EXERCISE INSTRUCTIONS: In the entries below, the lines from the one with "Live A549 human" through the one with "Why this movie was taken" are to be copied exactly; both ends count.

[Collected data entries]
----------

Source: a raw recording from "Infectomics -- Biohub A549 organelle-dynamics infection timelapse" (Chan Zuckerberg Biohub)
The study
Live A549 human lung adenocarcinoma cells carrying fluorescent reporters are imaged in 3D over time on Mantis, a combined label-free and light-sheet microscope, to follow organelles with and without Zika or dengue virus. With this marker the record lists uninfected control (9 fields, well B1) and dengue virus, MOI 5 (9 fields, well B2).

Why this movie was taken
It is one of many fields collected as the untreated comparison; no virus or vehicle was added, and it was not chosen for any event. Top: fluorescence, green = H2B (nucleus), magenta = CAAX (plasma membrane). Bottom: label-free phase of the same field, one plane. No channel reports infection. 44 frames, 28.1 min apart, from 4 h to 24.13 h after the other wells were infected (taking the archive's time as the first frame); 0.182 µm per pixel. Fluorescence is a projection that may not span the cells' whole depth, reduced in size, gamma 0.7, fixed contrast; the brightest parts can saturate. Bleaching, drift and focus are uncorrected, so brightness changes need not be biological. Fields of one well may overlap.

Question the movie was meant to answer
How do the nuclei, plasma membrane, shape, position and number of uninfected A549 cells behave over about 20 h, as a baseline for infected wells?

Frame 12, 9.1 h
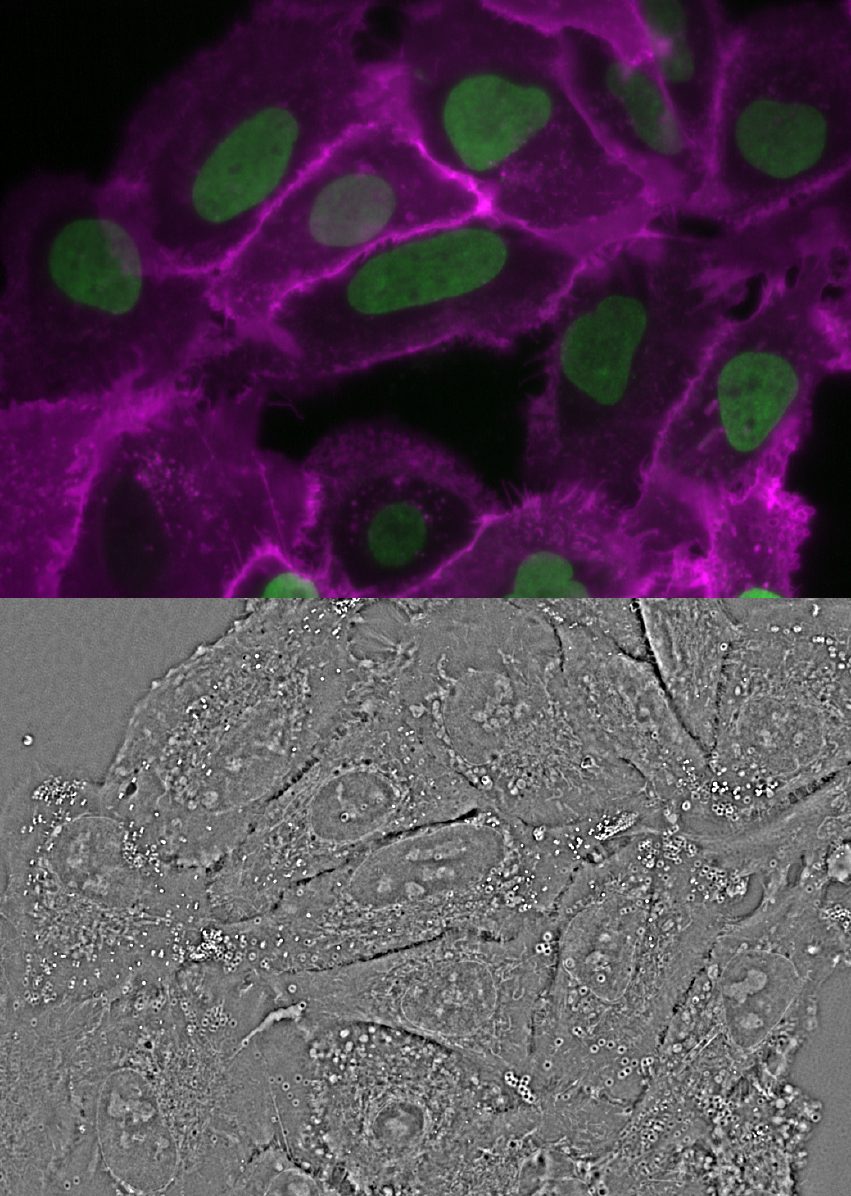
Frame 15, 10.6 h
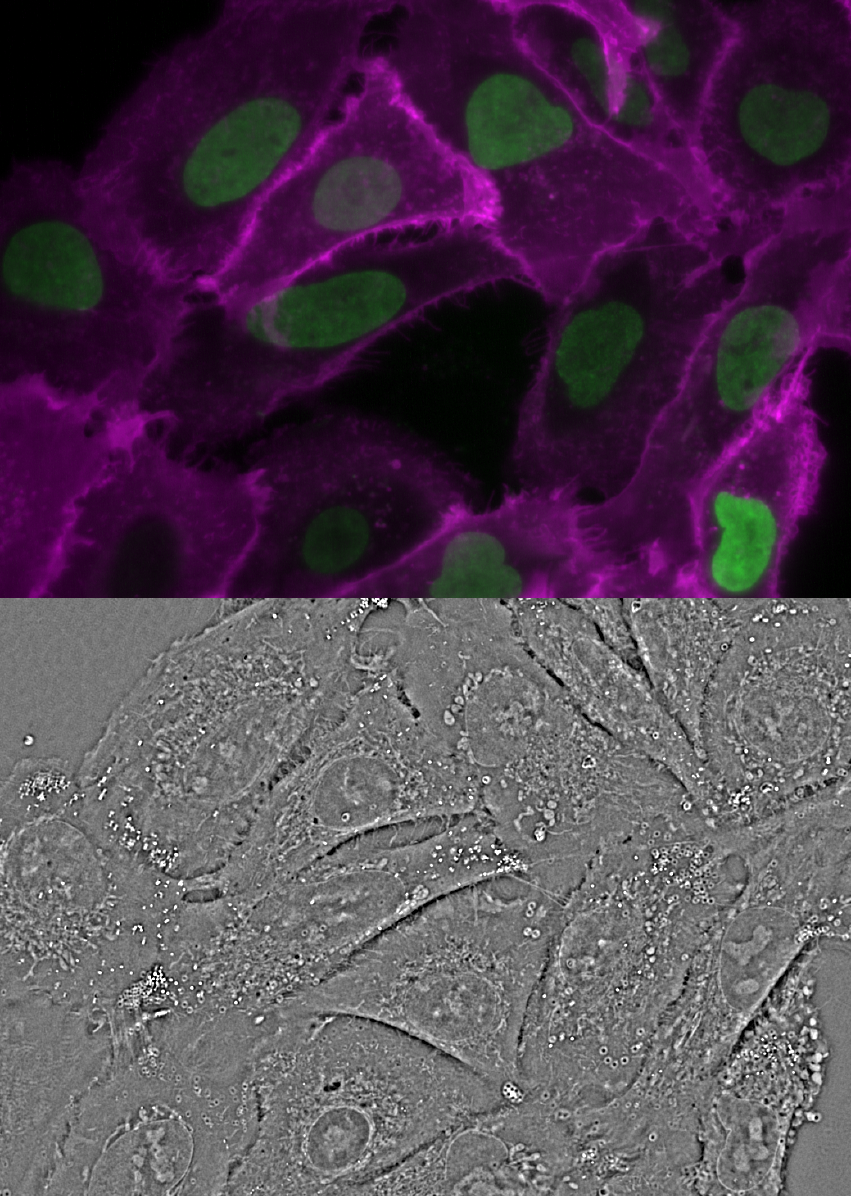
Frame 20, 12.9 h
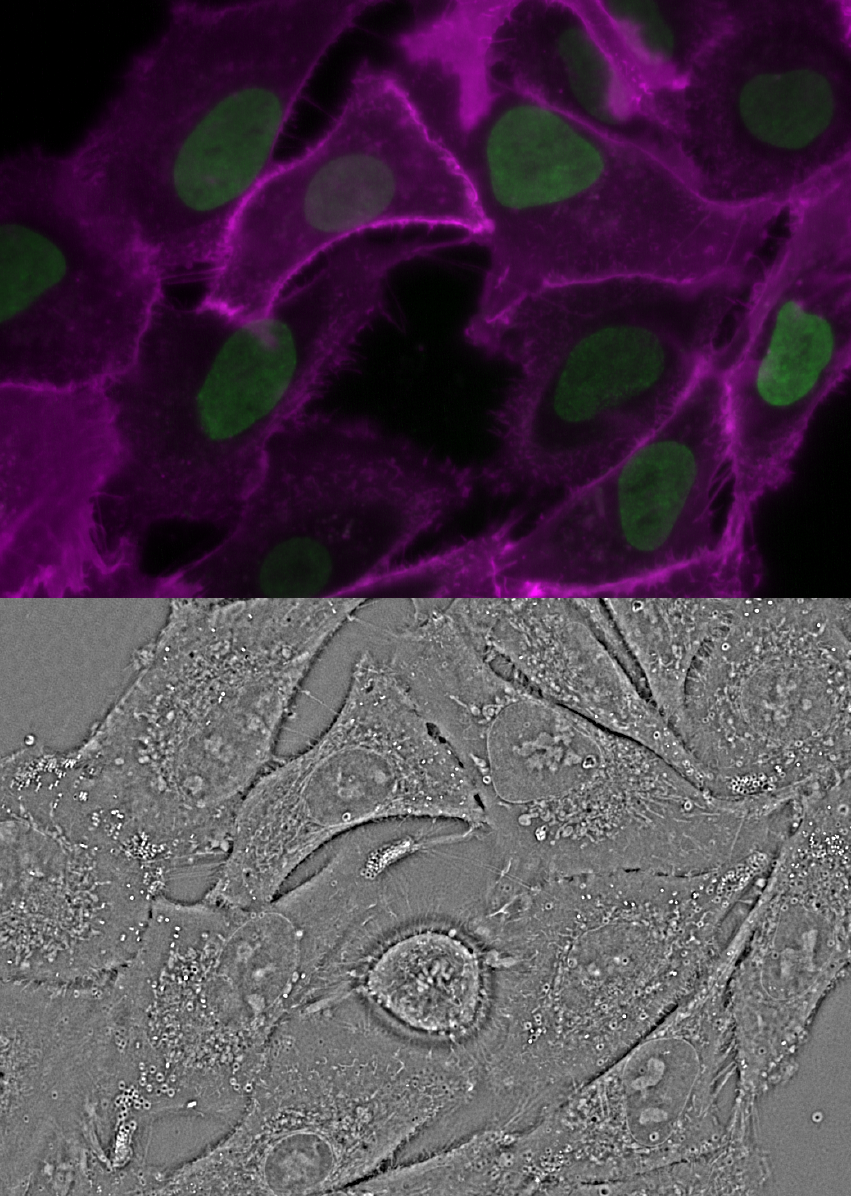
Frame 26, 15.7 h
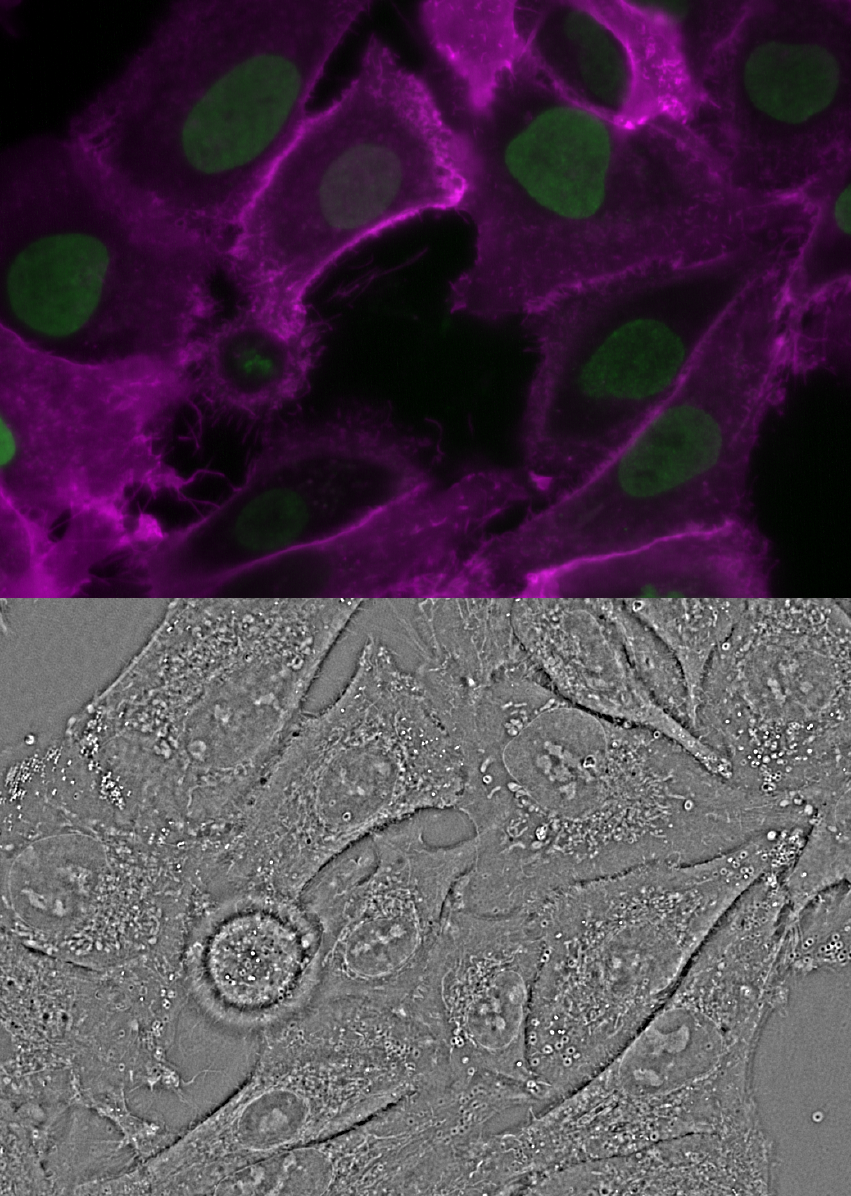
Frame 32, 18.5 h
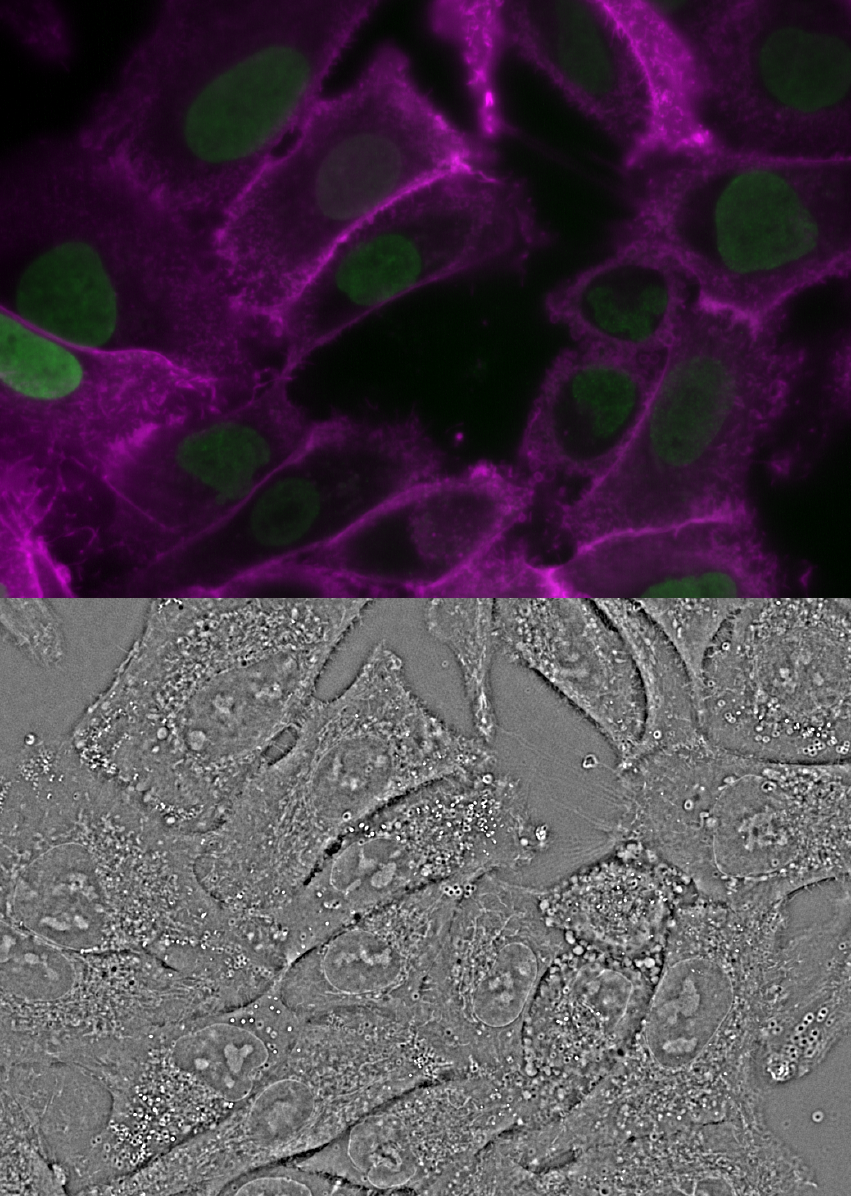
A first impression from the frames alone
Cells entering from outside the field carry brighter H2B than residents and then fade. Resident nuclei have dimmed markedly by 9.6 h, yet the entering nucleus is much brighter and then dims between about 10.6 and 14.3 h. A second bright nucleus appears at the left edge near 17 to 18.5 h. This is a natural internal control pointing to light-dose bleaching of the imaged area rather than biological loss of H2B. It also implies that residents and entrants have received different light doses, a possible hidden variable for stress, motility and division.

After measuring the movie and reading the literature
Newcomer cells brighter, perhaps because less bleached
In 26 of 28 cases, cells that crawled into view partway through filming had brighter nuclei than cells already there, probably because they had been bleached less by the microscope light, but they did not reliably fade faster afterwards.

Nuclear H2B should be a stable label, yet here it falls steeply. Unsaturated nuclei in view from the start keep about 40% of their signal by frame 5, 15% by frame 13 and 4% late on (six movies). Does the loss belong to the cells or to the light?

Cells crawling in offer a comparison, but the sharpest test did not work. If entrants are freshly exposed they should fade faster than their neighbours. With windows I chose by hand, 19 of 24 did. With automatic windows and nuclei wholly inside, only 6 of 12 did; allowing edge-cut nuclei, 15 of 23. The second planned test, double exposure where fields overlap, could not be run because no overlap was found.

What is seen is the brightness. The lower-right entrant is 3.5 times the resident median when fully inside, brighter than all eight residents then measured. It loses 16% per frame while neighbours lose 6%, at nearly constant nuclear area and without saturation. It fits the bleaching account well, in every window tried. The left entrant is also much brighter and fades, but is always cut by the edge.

----------

ANSWER:
Live A549 human lung adenocarcinoma cells carrying fluorescent reporters are imaged in 3D over time on Mantis, a combined label-free and light-sheet microscope, to follow organelles with and without Zika or dengue virus. With this marker the record lists uninfected control (9 fields, well B1) and dengue virus, MOI 5 (9 fields, well B2).

Why this movie was taken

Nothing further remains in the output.